Nobody seemed to know what to say, right off. Faces drew tight. Shoulders were shrugged. Glances, seemingly meaningful, were exchanged, but not with me. Eye contact of that sort was rare as a seven-dollar bill. Things were said that didn’t mean anything: It’s hard to know, it’s complicated, Sheila’s a tough nut to crack, Sam could be a weird egg.
“Listen,” I said. “You people have been through a lot. Lord knows. You’ve lost a lot of people you love. Good people. In a short time. And here’s your last link to one of them, this girl who got dropped on you even though you probably didn’t want her, but here she is, and she was Sam’s, and you loved Sam, and Sam is gone, and she’s all you’ve got left of Sam. So you’ve got your loyalty to Sam, and you don’t want to hurt this girl, and neither do I. Neither does anybody. But there’s stuff going on here that doesn’t smell right. I’ve seen it all, and now I’ve got the spiritual gift of seeing through it all. I watched my Ed’s head crushed between the cab and the bed of an old pickup truck, and I watched my housekeeper fall off the side of a cliff with her house back when we still lived in the mountains. I don’t know what to do with any of it. All I know is there’s this girl, and one way or another she’s in over her head, and we’ve got to get her home so she can make some kind of life for herself and not have everybody just thinking of her as the widow at the ripe old age of fourteen or whatever she is.”
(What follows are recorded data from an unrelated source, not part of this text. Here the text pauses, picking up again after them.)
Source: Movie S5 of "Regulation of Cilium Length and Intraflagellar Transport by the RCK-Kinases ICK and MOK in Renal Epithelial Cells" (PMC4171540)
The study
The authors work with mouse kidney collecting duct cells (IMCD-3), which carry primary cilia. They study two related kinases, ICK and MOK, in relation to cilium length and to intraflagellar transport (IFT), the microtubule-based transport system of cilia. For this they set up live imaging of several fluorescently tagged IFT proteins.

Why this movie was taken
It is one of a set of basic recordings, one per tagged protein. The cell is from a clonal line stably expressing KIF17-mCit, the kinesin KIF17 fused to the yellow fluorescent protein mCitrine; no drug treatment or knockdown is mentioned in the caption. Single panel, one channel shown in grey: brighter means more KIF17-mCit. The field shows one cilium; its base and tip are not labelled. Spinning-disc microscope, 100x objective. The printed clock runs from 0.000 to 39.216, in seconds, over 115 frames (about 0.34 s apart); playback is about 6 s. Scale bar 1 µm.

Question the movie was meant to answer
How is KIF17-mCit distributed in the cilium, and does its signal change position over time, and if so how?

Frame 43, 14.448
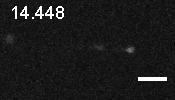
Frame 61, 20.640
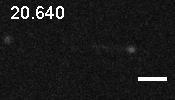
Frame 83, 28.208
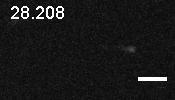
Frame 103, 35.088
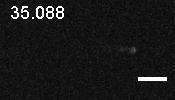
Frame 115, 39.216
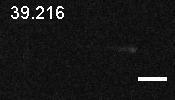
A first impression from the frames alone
A late KIF17 group may bud from the tip and creep backward. Seen: at 33.4-34.4 s a short tail adjoins the pool. At 35.1-36.8 s it becomes a distinct patch whose distance from the pool grows from roughly 0.3 to 0.45 µm, while the pool dims and almost no KIF17 is visible farther back that could have supplied it. The notes treated this group as arriving or queuing motors. Inference: without a visible precursor on the shaft, departure from the tip is at least as likely, by backward transport, diffusion or passive carriage on returning trains. This would be the clearest candidate for return of KIF17 in the movie.

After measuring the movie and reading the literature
Late KIF17 patch brightens without visibly retreating
In one cilium, a faint patch of the motor protein KIF17 brightens just behind the tip near the end of the movie, but it does not measurably move backward or match a loss from the tip, so this one event is not good evidence of motors leaving the tip; where the patch comes from is not settled.

The tests this claim needs most, photoactivation at the tip and dynein block, cannot be run. Two that could be run, backward movement and a pool loss matching the patch gain, both came out against it. The rival reading, arrival from the shaft, also lacks its key support: no arriving track was found and the fall in shaft light is not significant.

KIF17 walks towards the tip of the cilium and must get back. The first reader proposed that a late group, frames 98-111, buds from the tip pool and creeps backward.

Seen: in this one cilium, light just behind the tip nearly doubles between frames 100-103 and 107-109, about five times the noise, with a gap before the pool. Compression may sharpen that gap, since a block edge lies on it.

Retreat is not seen. A free fit makes the distance grow from 0.26 to 0.44 µm, but with a fixed pool shape the peak stays near 0.41 µm through frame 112. The method recovers a synthetic patch that moves as claimed. Two cautions: the centroid shifts back 0.07 µm as light is added on the base side, and the peak is more fixed than noise predicts, so compression may pin it.

The budget fails too. While the patch gains 44 units the pool loses about 10; most pool dimming comes after frame 106, when the patch has stopped growing.

Two earlier transients occur at the same place, frames 52-57 and 72-77. In 2 of 2 the pool falls as the patch rises and recovers as the patch fades. The recovery suits arrivals merging into the pool; the fall suits departure, bleaching or focus. The third is cut off by the movie's end. Gathering of shaft KIF17 is my leading reading at only 45%; departure 25%, focus 20%, codec 10%. Cause and molecular direction are untested.

A clearer candidate for return is 1 group in frames 8-20, whose distance from the pool grows from 9 to 19 pixels (kymograph). So the late patch is not the clearest one.

The paper already reports retrograde KIF17 in these cells, 94 particles at about 0.44 µm/s, without describing this patch in the passages or figures I saw. In Chlamydomonas, kinesin-II diffuses back instead; this movie cannot separate such mechanisms. The scale bar gives speeds several times below those published, so distances are relative.

Conclusion: patch real, backward creep not supported, origin unresolved, KIF17 return already published.

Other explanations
1. Departure from the tip by dynein, diffusion or passive carriage (about 25%). For: no precursor on the shaft; late pool dimming; centroid shift of 0.07 µm; pool falls during the rise of 2 of 3 transients. Against: in the late event the pool loses only about 10 units of window signal while the patch gains 44, the peak does not retreat, and patch and pool then fade together. A group in frames 8-20 does show steady separation, 9 to 19 px, so retreat is detectable. Slow diffusive broadening without peak movement is not excluded.

2. Focus or cilium tilt (about 20%). For: pool position drifts 132.0 to 133.4 to 132.1 px, pool peak falls from 38 to 31 at frames 104-108, earlier pool dips reverse. Against: pool transverse rms width has no lasting broadening (1.43-1.85 px). No z information, so not excluded.

3. Codec effects (about 10% as main cause). For: strong 8-px blocks, one edge at the gap (x=128); noise correlation between frames 0.66; stripes on the pool in frames 100-105; peak more fixed than simulated. Against: the patch gain is about 5 null sd and the patch block changes as much as background. Codec may sharpen the gap and pin the peak without creating the patch.

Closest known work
PMC4171540 (source, opened): nearest. Reports and quantifies retrograde KIF17-mCit in the same cells (94 particles); same protein and direction, but not this patch and not tip budding.

PMC5662288 (opened): Chlamydomonas; trains split and remix at the tip, kinesin-II leaves by diffusion. It cites the source paper among evidence that metazoan kinesin-2 motors return by retrograde IFT. Differs in organism, motor and single-train resolution.

PMC5808637 (opened, passages): Arl3/RP2 control GFP-Kif17 at the tip; passages concern delivery, not departure. PMC4547097 (opened, passages): KIF17 in receptor delivery in IMCD3 cells.

PMC5331336, PMC4284812: abstract openings only.

Left as new: only an unexplained late brightening behind one tip, which is not a supported finding.

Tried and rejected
Free two-Gaussian fit: growing distance, lost with a fixed pool shape. A mirror-subtraction script failed on an index error. Compact precursor search: diffuse signal only. Shaft supply: looked like 40 to 23 units, but not significant against a matched null, so the arrival reading was lowered from 60% to 45%. Ridge fits over frames 96-113 latched onto the pool at first; several in other movies are jumpy and used only for direction. The frames 8-20 track could not be used for a pool budget: pool and patch both fade.

Not possible here: photoactivation, dynein-2 block, z focus, a second KIF17 cilium, uncompressed data.

Scale caveat: tracks in this movie run at about 0.09-0.12 µm/s by bar and clock, against 0.40-0.46 published; transverse width would be about 0.17 µm. The bar may be wrong by over 2-fold (inference), so distances are relative.

I went on like that for a while, just provoking. It didn’t hurt me one bit to do it. I just beat on them like that. When an English word wouldn’t do, I used a French word, and when French wasn’t crude enough, I hammered them with Kreyol. I played the tired old widow and I played Ervin’s monster come down from the north to chew and spit. Finally, Sisters Patty and Thelma started talking a little. Yes, they said, Sam was a weird egg. Yes, Sheila was a tough nut to crack. It’s not that they knew things and were choosing to withhold them from me, their interrogator. They didn’t know, and it’s what they didn’t know that wore them at the edges. What they had to offer was gossip, idle talk, conjecture, theories half-formed. What they had was nothing edifying. What they had wasn’t much. That’s why the hemming and that’s why the hawing.